As usual during a corporation’s data breach, Ashley Madison issued a reassuring statement: “We are working with law enforcement agencies, which are investigating this criminal act.
“Any and all parties responsible for this act of cyber-terrorism will be held responsible.”
Eight of those customers (so far) have decided to hold Ashley Madison responsible. They have filed lawsuits against the company in California, Georgia, Minnesota, Missouri, Tennessee and Texas.
They seek class-action status to represent Ashley Madison’s 37 million users.
The lawsuits claim negligence, breach of contract and privacy violations.
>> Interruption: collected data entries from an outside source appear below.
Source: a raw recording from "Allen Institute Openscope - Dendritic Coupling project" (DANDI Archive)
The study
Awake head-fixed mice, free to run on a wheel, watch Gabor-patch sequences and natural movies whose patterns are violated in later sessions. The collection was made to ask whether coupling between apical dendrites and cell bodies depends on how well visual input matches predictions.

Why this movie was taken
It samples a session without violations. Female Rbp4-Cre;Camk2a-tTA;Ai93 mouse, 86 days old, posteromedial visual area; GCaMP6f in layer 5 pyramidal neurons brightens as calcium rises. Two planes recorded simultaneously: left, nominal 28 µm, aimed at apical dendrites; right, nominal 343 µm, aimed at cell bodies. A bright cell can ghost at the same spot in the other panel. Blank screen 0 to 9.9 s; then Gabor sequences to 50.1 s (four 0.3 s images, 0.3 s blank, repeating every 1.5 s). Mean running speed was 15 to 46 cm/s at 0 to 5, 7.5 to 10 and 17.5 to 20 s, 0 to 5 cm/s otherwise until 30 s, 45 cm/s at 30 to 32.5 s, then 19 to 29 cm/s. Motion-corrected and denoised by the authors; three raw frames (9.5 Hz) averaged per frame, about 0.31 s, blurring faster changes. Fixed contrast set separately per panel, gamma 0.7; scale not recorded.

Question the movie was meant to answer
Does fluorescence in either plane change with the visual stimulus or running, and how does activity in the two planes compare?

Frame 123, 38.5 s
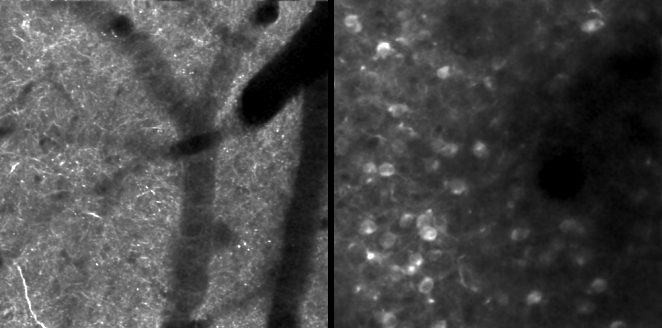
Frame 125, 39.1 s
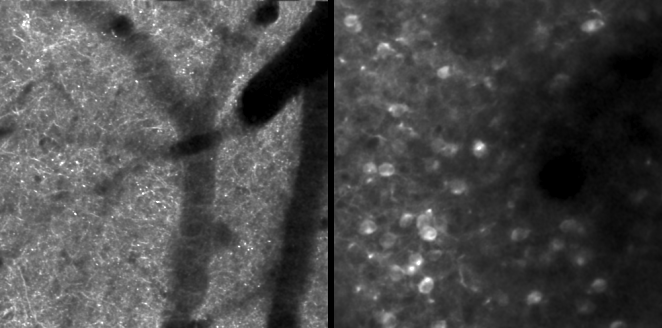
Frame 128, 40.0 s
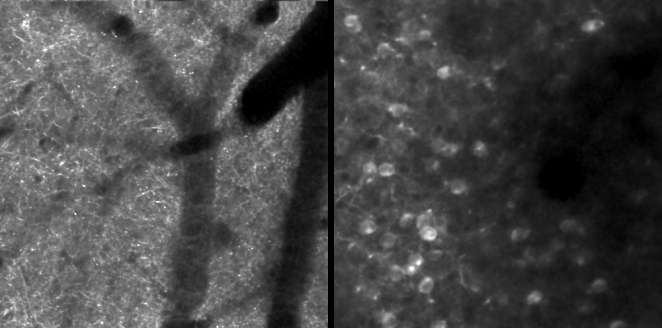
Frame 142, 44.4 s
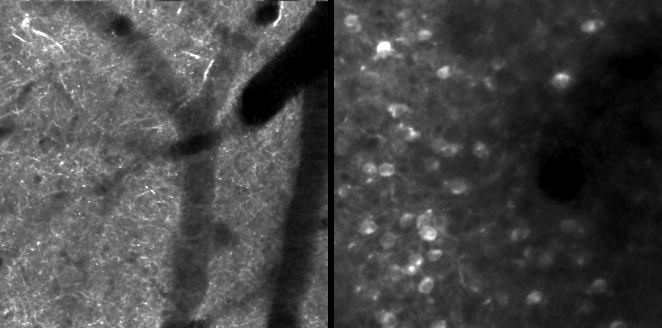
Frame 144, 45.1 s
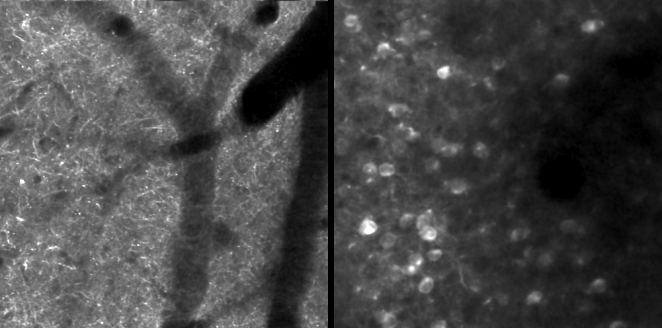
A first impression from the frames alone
A repeated soma-tuft partnership in which the tuft lights before the soma fills. The frames show the same tuft branches lighting with the same soma at 17.3, 25.5 and 42.6 s. At the last event the branches are already lit at 42.2 s, while the soma only saturates from 42.6 s and stays bright after the branches fade. The three events fall at different phases of the 1.5 s sequence, so a shared stimulus is a poor explanation for the pairing. Inference: one neuron with reliable soma-tuft coupling, whose third event may have begun in the tuft. Large somata are known to load calcium more slowly than thin dendrites, which could produce the same order.

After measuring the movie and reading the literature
One neuron's soma and tuft brighten together repeatedly
The same deep cell body and the same surface branches brightened together three times in 50 seconds and once in a recording 32 days later, so they probably belong to one neuron, but this movie is too slow and its bright pixels too clipped to show whether activity began in the branches.

First, what could not be tested: unbinned onsets, the trunk, and the rest of the session. The site where these events begin is therefore open.

A layer 5 pyramidal neuron sends an apical dendrite to the brain surface, where it branches into a tuft. The first reader proposed that one deep soma and one set of surface branches form such a neuron, and that at their last shared event the tuft lit first.

The partnership is real for this pair. Branch pieces chosen from the first two events lit again at the third, and soma and tuft rose together in 3 of 3 large events. Of 83 active deep spots this soma fits best, and no circular shift of the trace does as well. The branches are not a ghost of the soma, most cleanly at the third event. In a recording 32 days later, all six registered pieces rose together once, and the best-matching deep pixel lay within six pixels of the predicted soma; none of 1994 random placements of the branch mask matched it as well. I infer one neuron.

The order was misread in part. At 42.2 s, when the tuft was thought to lead, the soma was already at z 11. Its later saturation is clipping of the display. As a fraction of peak the tuft is nevertheless ahead of an unclipped soma rim in 2 of 3 events, not in the second.

Thin basal dendrites beside the soma offer a control. They too were ahead of the soma rim at frame 135, which suggests that fast loading of thin processes explains part of the lead. But the control is incomplete. A mask selected by likeness to the tuft gave 31%; masks chosen without it gave 16-26%, against 45% in the tuft and 9% in the rim, with noise of about 10%. The first event decides nothing. A survey of other neurons gave dendrites leading in 31 of 41 events but fading faster in only 22, with contamination. I put ordinary kinetics plus clipping at 0.7 and tuft initiation at 0.2. Averaging and denoising could shift onsets by a frame; they could not make the pairing.

Coupling is not one-to-one. In the later recording, 1 of 2 large events of this soma had no tuft signal. Stimulus phase is uninformative with three events.

The nearest paper, PMC6974354, already reports strong but asymmetric coupling in layer 5, somatic events that do not reach the tuft, and slower somatic kinetics. The dataset's record reports no result. What is left as new is one soma-tuft pair found again after 32 days, from a single coupled event. Raw 9.5 Hz frames over both sessions would settle the order.

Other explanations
1. Tuft-initiated event (0.2). For: tuft fraction exceeds soma fraction in 2 of 3 events here and in the later event, and exceeds the tuft-independent basal estimate at frame 135 (45% against 16-26%). Against: event 2 shows no lead; soma and basal dendrites are already up in the same frame 135; basal noise is about 0.1 of peak.

2. Different neurons co-driven by stimulus or running (0.04). For: locking is not excluded with three events. Against: first of 83 deep spots and above all 145 shifts; same pairing at the predicted place 32 days later, above 1994 random mask placements.

3. Optical crosstalk (under 0.02). The branches do not have the soma's shape or place, and their deep footprint is dark at event 3; brightening there at frames 57, 82 and 83 leaves events 1 and 2 less clean.

4. Processing of the raw data. Three-frame averaging and the authors' denoising could create or blur a lead of a frame or less, and the fixed contrast did create the late soma saturation. They could not create the pairing across two panels and two dates. Contribution to the order about 0.25; untestable without raw frames.

5. Strict one-to-one coupling. Holds for 3 of 3 somatic events here, fails for 1 of 2 in the later movie: frame 27 reached 61% of the partly clipped paired peak with tuft at 0.004, noise 0.006; shape matches the same soma, r = 0.97 for frames 28 and 137.

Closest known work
Nearest: PMC6974354 (opened in part): semi-simultaneous imaging of soma, trunk and tuft of single layer 5 neurons in awake mouse V1. Same: tuft-wide correlated events, strong coupling to the soma, slower rise and decay in soma than dendrites (differing decay attributed to calcium buffering), about 40% of somatic transients lost before the distal tuft, only 1.4% of tuft events without soma. This covers the pairing, the direction of the apparent order, the early fade and the soma-only event. Different: V1 rather than PM, sparse labelling. Left as new: only a return to one pair after 32 days, resting on one coupled event.

PMC13537764 (opened in part): frontal layer 5; tuft activity locked to the GO cue, somatic timing more variable. Population comparison in a task; related idea, different finding.

PMC10860604 (opened in part): somata and distal dendrites over days in V1, not of the same neurons.

PMC10192216 (opened in part): data descriptor of that set.

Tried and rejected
Crosstalk as the cause. rec_15985693 as a next-day repeat: left panel is the deep plane. Survey of other soma-tuft candidates: both orders occur, but matches were picked post hoc, often from one shared event, so not used. Individual basal pieces: several contaminated by neighbours. Tuft-correlated basal mask: it favours tuft-like pixels, so independent masks were run and weakened the control; one of the six (877 px, noise 0.015) was too noisy to use. Survey of dendrites around other somata: 31 of 41 lead, 22 of 41 fade faster, contaminated, not relied on.

They charge that Ashley Madison failed to take reasonable steps to protect the security of its users, including those who paid the $19 fee to have their information deleted.
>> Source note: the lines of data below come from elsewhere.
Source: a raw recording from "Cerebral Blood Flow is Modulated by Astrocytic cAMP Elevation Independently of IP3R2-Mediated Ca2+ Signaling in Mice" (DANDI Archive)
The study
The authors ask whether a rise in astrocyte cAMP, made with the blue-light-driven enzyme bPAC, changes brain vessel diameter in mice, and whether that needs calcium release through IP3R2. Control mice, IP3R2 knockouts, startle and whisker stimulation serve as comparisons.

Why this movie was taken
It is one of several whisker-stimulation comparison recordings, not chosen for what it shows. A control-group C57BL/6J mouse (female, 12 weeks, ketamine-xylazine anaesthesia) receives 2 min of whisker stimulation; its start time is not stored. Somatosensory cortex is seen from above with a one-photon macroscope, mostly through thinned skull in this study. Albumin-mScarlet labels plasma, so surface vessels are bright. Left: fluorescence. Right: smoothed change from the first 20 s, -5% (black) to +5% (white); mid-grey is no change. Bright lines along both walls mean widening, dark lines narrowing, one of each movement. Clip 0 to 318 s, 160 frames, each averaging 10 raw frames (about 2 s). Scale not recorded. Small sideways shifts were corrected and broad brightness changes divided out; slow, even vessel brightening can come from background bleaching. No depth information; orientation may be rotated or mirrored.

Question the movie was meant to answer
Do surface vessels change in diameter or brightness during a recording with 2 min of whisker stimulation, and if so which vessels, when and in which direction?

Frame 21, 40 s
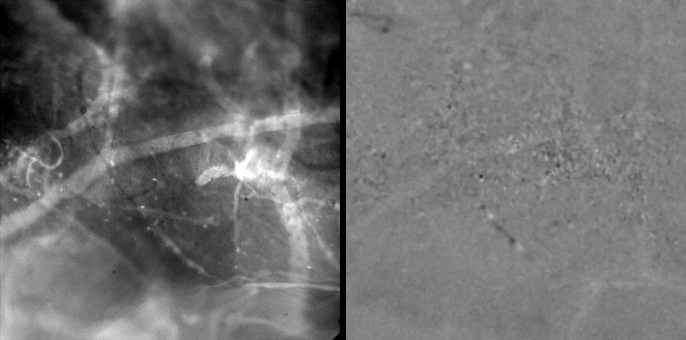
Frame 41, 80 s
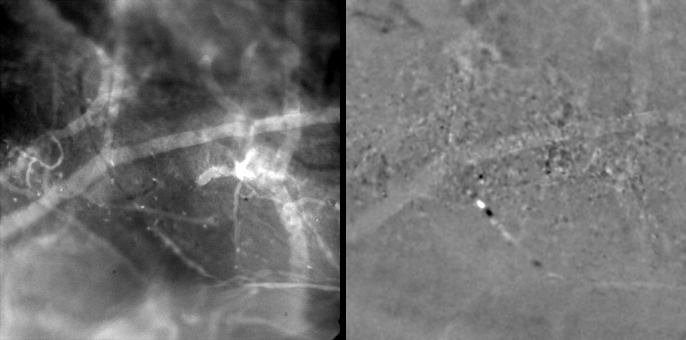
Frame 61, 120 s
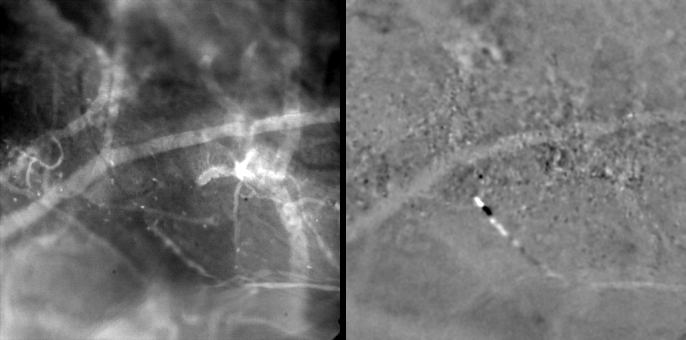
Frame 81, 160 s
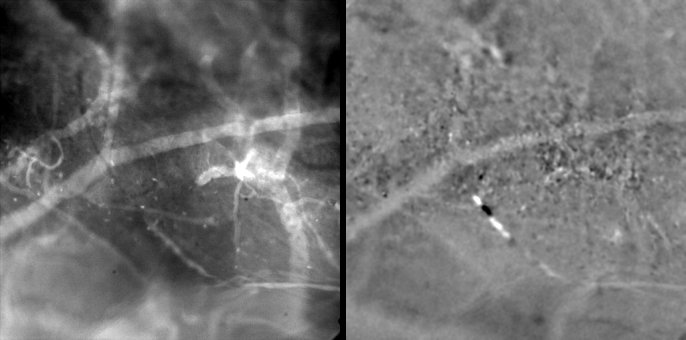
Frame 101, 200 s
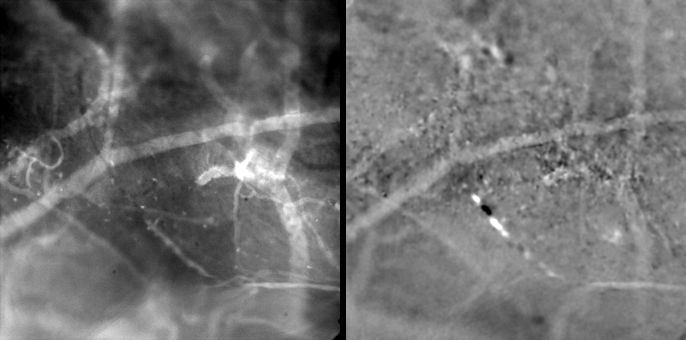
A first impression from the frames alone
A crowded small vessel carries packed red cells and plasma at near standstill, reverses, and becomes richer in plasma. Seen: alternating plasma-rich and plasma-poor segments shift together along one line. They move away from the trunk until about 36 s and then toward it. Plasma signal strengthens over much of the vessel from 86 s, and the dark segment shrinks to a spot by 318 s. No other vessel in the field shows this clearly. The far end appears to run toward the thin distant branch. Established: in other work, single cortical capillaries stall or fluctuate, and red cells and plasma split unequally at branches. Inference: this may be a low-pressure bridge or partly blocked vessel that receives mostly plasma from the distant branch. A meningeal vessel disturbed by skull thinning is also possible.

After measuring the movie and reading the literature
Blood column creeps through one nearly stalled microvessel
In one small vessel over an anaesthetised mouse's cortex, a clear plug of plasma stayed almost still for about 40 s and then crept jerkily in one direction for over four minutes, later followed at a fixed distance by a second stretch of plasma, while the tissue beside it stayed in place.

What could not be tested comes first. There is no depth, red-cell, platelet or leukocyte label, no stimulus time, no second session of this vessel, and only 2 s averages. Cause and cell content are therefore inference, and the claim covers 1 vessel in 1 mouse, seen in 1 of 6 recordings.

In that vessel a bright plasma plug about 11 px long stays nearly still for some 40 s with small to-and-fro steps, then creeps about 24 px toward the trunk, crossing a junction on the way. From about 200 s a second plasma front follows. From 216 s, when both edges can be measured separately, they move 6.6 and 6.9 px, and the dark stretch between them keeps its length at 24.4 px with an SD of 0.36. A column sliding as a unit would do this. Fixed marks, raw side bands and the neighbouring vessel do not move with it. The finer beads lower down move in the same rhythm (r = 0.78; at most 0.29 when shifted in time).

Several measurements went against the first account or mine. Early reversal is only 2 px, and forward steps recur throughout. The shrinking black spot is just where the bright plug lay during the baseline. My first estimate that the lower beads travel 3.3 times as far does not hold: with the same method, vessel-free bands give summed drifts up to 64 px. Flow division at the small Y, which that ratio suggested, is left with only weak support (side-branch brightness against creep speed, r = 0.32). Vessel widths do not follow the creep.

Could the processing have made it? Averaging could hide motion within 2 s but could not create a plug and gap of lasting shape. The difference panel created the black spot, but the motion is in the fluorescence panel. The whole recording is shown, so excerpting is not a concern. Part of the general brightening may be background drift; the strong gain behind the plug is not.

An automatic test passed 1 of 19 bright ridge segments here, part of this vessel and only narrowly, and 0 of 107 in five other movies. It does not count dark vessels and its marks were chosen with this case known, so it is a rough count. One vessel in the same mouse shows a stepwise plasma gain without travelling beads.

The best account is near-stagnant flow. Skull thinning, partial obstruction or a natural low-pressure link remain open. The nearest opened paper (PMC10495839) shows that cortical microvessels stall in ordinary mice; PMC4332216 calls stops rare and brief, without such packing. What remains is an unusually long and clear single example of a known kind. The source paper could not be opened.

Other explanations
1. Fast flow aliased by averaging (3%). Against: the plug keeps its shape and the gap its length (SD 0.36 px) while steps are mostly below 1 px per frame. Raw 5 Hz frames were not available, so to-and-fro motion within 2 s stays possible.
2. Fixed wall beads moved by tissue shift or registration (2%). Against: marks and raw side bands stay within about 0.7 px. Static beads do exist at s 90-140, under a moving pattern.
3. Bleaching, brightness division or the difference display (2% for the motion). The motion is in the fluorescence panel. For: these may add a few grey levels to the general plasma gain (background drifts 2-4), and the black spot is a display effect.
4. Whisker stimulation as trigger of the creep (about 10%). Onset not stored, no repeat; widths correlate with plug velocity at |r| 0.22 or less. Neither supported nor excluded.
5. Leukocyte or clot holding the column (open, no cell label). The plug passes a junction, so nothing fully blocks that point.

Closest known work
Nearest opened: PMC10495839 (passages), Bessel two-photon capillary stalling in mouse cortex. Same: single microvessels stop under ordinary conditions, and the authors note that small red-cell shifts between frames still mean some flow. Differs: capillary stalls, not a creeping two-front column followed for minutes.
PMC4332216 (passages): red-cell stops in adult capillaries were rare and brief and cells did not pack so tightly as to exclude labelled plasma. Differs: stretches here look plasma-poor for minutes, at lower resolution.
PMC6750893 (passages): red-cell effects on velocities at brain capillary bifurcations; no stagnant vessel in passages read.
PMC3459989 (passages): model of open/closed capillary states, not an observation.
PMC12340613 (abstract opening only): stalls cause rapid hypoxia.
Kleinfeld 1998 on stalls and reversals is from memory; PMC28125 not available, a lead only.
Left as new: one long, clear example in wide-field plasma imaging; no new principle.

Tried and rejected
Speed ratio of 3.3 between lower and upper part: withdrawn, because vessel-free bands give summed drifts as large as -64 px with the same method. Flow split at the small Y: weak, r = 0.32. Plug velocity against vessel widths: |r| 0.22 or less; thin vertical vessel's width fit failed. Dominant rhythm: no peak above 5% of power. Shrinking black spot: baseline effect. First automatic scan: not specific. Micrometres: no scale recorded.

If they win–and force the owners of Ashley Madison to pay up big-time–this could set a precedent for lawsuits by other victims of such data breaches.
An October 22, 2014 “commentary” published in Forbes magazine raised the highly disturbing question: “Cybersecurity: Does Corporate America Really Care?”
And the answer is clearly: No.
Its author is John Hering, co-founder and executive director of Lookout, which bills itself as “the world leader in mobile security for consumers and enterprises alike.”
“One thing is clear,” writes Hering. “CEOs need to put security on their strategic agendas alongside revenue growth and other issues given priority in boardrooms.”
Hering warns that “CEOs don’t seem to be making security a priority.” And he offers several reasons for this:
- The sheer number of data compromises;
- Relatively little consumer outcry;
- Almost no impact on the companies’ standing on Wall Street;
- Executives may consider such breaches part of the cost of doing business.
“Sales figures and new products are top of mind,” writes Hering. “Shoring up IT systems aren’t.”
The key to sharply reducing data breaches lies in holding greed-obsessed CEOs financially accountable for their criminal negligence.
Only then will their mindset of “We don’t care, we don’t have to” be replaced with: “We care, because our heads will roll if we don’t.”